Could you write out the lines below exactly, beginning with the first and finishing with the one that contains "Continued from: Frame 312 of 316"?

┌──

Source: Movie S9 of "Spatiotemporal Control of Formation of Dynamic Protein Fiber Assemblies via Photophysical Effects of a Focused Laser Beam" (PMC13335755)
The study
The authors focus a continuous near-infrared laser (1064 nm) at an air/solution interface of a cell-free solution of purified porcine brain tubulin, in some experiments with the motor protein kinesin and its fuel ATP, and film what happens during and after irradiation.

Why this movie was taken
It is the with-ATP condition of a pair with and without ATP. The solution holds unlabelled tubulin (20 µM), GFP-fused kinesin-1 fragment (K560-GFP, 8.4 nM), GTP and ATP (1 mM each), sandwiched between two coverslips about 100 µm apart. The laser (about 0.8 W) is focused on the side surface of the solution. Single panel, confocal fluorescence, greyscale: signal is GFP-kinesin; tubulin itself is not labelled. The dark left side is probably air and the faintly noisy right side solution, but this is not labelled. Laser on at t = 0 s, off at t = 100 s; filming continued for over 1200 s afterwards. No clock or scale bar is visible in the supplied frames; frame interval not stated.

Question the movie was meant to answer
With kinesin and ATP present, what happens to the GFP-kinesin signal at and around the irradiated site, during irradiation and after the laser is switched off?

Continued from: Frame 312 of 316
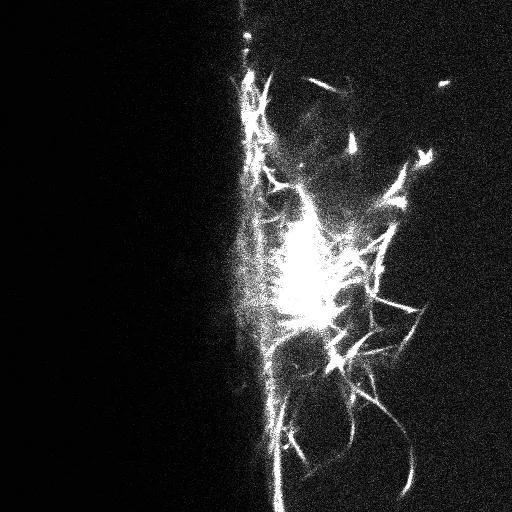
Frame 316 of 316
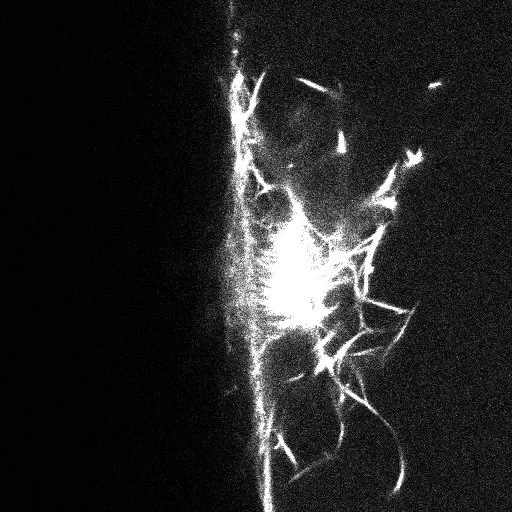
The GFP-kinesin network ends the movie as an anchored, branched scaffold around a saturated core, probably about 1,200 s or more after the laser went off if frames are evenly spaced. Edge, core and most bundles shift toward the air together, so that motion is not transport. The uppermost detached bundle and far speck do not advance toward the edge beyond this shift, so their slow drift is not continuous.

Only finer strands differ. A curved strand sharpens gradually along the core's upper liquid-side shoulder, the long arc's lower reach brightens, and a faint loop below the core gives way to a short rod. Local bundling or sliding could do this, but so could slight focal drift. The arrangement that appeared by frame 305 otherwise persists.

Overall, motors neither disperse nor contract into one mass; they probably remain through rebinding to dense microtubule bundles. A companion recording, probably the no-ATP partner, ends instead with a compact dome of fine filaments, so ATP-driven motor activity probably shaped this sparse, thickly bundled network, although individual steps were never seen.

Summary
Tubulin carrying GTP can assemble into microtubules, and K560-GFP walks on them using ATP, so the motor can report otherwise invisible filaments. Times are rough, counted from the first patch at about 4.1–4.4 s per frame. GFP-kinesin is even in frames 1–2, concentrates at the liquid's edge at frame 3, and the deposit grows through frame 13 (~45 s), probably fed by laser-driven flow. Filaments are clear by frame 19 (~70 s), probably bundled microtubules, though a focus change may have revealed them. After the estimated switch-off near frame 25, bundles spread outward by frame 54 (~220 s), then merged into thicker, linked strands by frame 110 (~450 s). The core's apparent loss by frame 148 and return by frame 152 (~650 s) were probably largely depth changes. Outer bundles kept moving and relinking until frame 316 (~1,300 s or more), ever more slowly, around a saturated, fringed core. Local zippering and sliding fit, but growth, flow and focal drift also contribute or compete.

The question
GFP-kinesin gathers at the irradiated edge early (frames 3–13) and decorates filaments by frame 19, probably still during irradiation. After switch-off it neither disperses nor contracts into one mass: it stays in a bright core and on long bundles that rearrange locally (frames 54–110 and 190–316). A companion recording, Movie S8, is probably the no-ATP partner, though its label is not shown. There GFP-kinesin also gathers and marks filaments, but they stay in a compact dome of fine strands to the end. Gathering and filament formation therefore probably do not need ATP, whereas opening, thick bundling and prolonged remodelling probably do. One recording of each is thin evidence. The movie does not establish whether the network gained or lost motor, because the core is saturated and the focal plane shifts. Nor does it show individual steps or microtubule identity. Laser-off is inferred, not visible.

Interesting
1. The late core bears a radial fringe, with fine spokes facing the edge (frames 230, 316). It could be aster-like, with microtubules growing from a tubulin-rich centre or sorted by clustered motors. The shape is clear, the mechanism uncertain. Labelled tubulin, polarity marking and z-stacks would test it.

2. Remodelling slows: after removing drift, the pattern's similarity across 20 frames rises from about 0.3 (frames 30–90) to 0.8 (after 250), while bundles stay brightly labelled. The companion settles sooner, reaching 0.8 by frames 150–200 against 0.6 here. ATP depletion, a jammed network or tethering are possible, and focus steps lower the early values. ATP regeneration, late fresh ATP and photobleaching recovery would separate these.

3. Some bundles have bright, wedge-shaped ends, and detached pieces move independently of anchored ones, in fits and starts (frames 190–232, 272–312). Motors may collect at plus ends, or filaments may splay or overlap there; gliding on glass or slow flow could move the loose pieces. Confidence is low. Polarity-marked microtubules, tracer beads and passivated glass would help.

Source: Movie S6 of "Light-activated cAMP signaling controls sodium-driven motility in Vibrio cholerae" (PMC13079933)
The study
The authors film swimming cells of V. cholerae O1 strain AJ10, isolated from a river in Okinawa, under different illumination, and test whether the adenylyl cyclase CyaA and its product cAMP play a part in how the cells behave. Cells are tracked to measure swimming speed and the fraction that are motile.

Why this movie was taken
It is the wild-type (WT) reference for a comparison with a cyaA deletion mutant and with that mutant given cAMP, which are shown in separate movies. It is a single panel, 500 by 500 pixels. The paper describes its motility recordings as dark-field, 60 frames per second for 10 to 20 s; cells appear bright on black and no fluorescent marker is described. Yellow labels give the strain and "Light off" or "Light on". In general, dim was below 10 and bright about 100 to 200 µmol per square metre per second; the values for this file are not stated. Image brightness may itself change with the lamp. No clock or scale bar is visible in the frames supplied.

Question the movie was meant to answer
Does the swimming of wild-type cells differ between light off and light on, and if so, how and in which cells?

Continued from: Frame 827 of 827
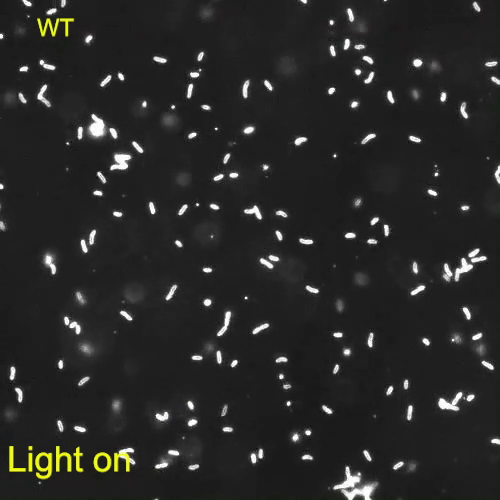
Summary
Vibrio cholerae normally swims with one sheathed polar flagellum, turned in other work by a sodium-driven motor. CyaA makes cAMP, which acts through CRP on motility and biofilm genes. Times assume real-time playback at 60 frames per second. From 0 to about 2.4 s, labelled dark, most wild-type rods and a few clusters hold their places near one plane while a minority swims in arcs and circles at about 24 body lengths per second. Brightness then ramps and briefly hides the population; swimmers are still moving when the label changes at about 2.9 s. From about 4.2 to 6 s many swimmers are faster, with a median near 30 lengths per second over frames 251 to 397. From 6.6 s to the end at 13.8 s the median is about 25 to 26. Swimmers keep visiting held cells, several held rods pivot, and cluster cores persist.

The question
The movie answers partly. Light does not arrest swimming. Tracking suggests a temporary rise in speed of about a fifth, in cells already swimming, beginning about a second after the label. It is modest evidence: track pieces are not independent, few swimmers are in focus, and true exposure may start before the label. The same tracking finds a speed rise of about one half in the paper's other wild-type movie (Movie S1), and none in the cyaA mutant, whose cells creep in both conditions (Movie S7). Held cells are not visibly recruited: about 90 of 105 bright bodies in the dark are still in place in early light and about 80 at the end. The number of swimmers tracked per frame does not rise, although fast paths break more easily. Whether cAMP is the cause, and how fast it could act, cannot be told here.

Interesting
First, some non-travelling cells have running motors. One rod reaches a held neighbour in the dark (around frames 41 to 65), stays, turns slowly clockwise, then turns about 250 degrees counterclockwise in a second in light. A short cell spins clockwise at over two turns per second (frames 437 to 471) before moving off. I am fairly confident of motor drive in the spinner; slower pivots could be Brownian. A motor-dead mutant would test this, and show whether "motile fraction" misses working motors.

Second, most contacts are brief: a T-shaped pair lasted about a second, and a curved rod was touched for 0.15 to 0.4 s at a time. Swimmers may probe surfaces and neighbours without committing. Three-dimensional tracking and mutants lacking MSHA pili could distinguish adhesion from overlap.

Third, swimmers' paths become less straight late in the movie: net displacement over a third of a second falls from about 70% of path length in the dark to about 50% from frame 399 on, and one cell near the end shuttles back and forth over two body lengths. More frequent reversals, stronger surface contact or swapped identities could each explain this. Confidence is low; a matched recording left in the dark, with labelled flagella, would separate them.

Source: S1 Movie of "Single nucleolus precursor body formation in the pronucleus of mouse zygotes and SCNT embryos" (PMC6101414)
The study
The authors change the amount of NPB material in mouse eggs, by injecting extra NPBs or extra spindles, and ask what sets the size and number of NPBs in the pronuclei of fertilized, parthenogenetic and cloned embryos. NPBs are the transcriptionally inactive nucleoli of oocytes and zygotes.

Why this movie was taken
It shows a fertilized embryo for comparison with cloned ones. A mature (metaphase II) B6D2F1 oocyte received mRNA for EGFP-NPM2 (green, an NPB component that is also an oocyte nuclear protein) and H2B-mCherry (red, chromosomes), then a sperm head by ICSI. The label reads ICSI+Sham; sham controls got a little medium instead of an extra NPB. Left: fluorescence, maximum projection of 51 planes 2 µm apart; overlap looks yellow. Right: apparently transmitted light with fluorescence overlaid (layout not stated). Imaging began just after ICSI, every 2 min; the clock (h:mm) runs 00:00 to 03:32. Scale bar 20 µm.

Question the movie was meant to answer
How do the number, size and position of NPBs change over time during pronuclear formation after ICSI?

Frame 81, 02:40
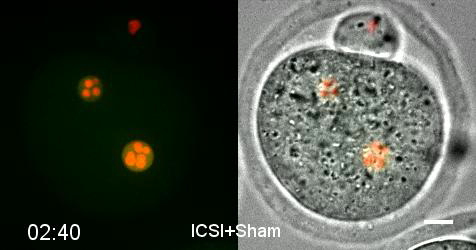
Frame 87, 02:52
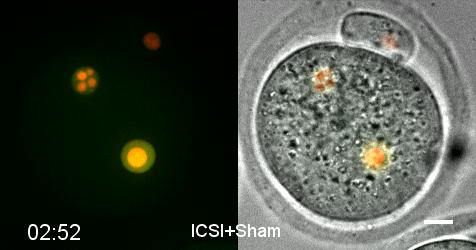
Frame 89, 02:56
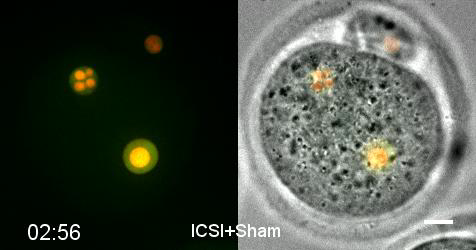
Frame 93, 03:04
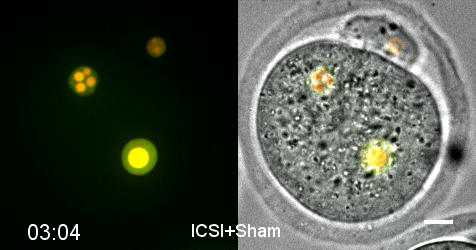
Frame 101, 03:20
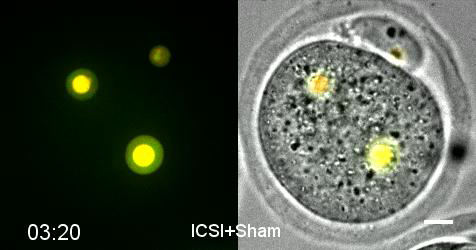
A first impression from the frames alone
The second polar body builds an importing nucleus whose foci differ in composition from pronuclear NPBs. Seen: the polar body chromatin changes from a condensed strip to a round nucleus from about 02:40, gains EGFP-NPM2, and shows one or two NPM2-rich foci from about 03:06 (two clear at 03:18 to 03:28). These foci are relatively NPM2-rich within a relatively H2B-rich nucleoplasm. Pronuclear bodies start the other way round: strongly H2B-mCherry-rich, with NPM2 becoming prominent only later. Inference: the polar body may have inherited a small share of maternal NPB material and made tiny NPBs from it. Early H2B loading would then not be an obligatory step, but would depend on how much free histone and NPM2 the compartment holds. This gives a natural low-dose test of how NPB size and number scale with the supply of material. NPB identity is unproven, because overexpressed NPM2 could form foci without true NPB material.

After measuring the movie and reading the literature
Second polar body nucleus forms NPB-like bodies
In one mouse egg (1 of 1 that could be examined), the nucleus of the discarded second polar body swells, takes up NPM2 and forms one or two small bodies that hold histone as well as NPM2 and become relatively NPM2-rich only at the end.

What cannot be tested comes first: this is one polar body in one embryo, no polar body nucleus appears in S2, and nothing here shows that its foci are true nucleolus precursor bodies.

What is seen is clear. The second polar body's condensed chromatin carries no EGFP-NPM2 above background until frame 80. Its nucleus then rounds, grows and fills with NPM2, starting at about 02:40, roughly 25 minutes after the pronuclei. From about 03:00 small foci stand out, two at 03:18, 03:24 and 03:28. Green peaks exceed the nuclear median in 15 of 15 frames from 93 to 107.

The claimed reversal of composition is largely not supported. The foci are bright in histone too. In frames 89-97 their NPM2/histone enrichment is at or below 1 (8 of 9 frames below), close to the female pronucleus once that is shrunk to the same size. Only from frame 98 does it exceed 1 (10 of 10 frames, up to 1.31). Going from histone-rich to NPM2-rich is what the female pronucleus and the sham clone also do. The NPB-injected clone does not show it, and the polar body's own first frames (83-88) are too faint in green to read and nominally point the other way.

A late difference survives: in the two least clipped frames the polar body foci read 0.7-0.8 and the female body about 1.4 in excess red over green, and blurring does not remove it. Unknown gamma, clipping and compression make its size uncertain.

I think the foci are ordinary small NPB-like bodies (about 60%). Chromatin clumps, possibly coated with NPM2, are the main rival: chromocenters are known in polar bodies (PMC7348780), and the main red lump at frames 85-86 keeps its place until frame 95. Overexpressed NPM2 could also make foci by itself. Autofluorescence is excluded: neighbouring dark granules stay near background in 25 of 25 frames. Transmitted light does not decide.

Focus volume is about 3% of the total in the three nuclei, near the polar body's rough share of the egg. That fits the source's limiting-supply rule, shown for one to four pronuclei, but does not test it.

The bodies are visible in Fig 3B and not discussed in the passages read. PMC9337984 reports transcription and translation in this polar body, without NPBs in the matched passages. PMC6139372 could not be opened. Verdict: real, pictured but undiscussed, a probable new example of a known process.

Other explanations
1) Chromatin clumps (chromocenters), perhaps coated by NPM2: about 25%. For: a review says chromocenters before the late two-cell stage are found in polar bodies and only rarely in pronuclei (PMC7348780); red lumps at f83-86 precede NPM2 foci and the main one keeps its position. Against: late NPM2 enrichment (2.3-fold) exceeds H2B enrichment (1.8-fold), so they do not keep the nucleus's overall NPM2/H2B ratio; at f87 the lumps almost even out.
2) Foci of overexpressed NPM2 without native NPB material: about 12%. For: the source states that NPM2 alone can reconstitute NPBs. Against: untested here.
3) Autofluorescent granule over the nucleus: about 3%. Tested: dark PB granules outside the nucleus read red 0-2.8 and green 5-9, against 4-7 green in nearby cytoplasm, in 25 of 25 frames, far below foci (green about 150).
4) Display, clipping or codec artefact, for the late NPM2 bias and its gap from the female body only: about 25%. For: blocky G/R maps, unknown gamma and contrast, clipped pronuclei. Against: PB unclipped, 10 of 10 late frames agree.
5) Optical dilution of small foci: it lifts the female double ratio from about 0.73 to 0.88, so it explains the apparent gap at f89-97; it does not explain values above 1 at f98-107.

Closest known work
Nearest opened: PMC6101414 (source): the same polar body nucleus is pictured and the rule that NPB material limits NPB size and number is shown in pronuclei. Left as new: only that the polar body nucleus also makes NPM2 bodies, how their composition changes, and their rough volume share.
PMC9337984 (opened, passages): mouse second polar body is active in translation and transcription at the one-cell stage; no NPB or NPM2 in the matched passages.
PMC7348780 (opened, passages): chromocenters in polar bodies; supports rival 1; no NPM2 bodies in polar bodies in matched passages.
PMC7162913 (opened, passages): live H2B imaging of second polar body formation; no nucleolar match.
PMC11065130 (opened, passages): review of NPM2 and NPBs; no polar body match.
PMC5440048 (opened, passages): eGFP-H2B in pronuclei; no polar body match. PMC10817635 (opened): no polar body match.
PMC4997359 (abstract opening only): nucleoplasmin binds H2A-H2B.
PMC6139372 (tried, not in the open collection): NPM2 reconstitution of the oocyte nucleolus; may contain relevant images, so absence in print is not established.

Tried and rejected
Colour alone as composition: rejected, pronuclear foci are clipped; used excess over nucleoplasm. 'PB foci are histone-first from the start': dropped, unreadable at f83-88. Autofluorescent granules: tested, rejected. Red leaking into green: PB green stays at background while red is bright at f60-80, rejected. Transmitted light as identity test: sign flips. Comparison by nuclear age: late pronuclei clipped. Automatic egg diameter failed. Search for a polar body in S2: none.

└──

▶ **Finished exercise**
Source: Movie S9 of "Spatiotemporal Control of Formation of Dynamic Protein Fiber Assemblies via Photophysical Effects of a Focused Laser Beam" (PMC13335755)
The study
The authors focus a continuous near-infrared laser (1064 nm) at an air/solution interface of a cell-free solution of purified porcine brain tubulin, in some experiments with the motor protein kinesin and its fuel ATP, and film what happens during and after irradiation.

Why this movie was taken
It is the with-ATP condition of a pair with and without ATP. The solution holds unlabelled tubulin (20 µM), GFP-fused kinesin-1 fragment (K560-GFP, 8.4 nM), GTP and ATP (1 mM each), sandwiched between two coverslips about 100 µm apart. The laser (about 0.8 W) is focused on the side surface of the solution. Single panel, confocal fluorescence, greyscale: signal is GFP-kinesin; tubulin itself is not labelled. The dark left side is probably air and the faintly noisy right side solution, but this is not labelled. Laser on at t = 0 s, off at t = 100 s; filming continued for over 1200 s afterwards. No clock or scale bar is visible in the supplied frames; frame interval not stated.

Question the movie was meant to answer
With kinesin and ATP present, what happens to the GFP-kinesin signal at and around the irradiated site, during irradiation and after the laser is switched off?

Continued from: Frame 312 of 316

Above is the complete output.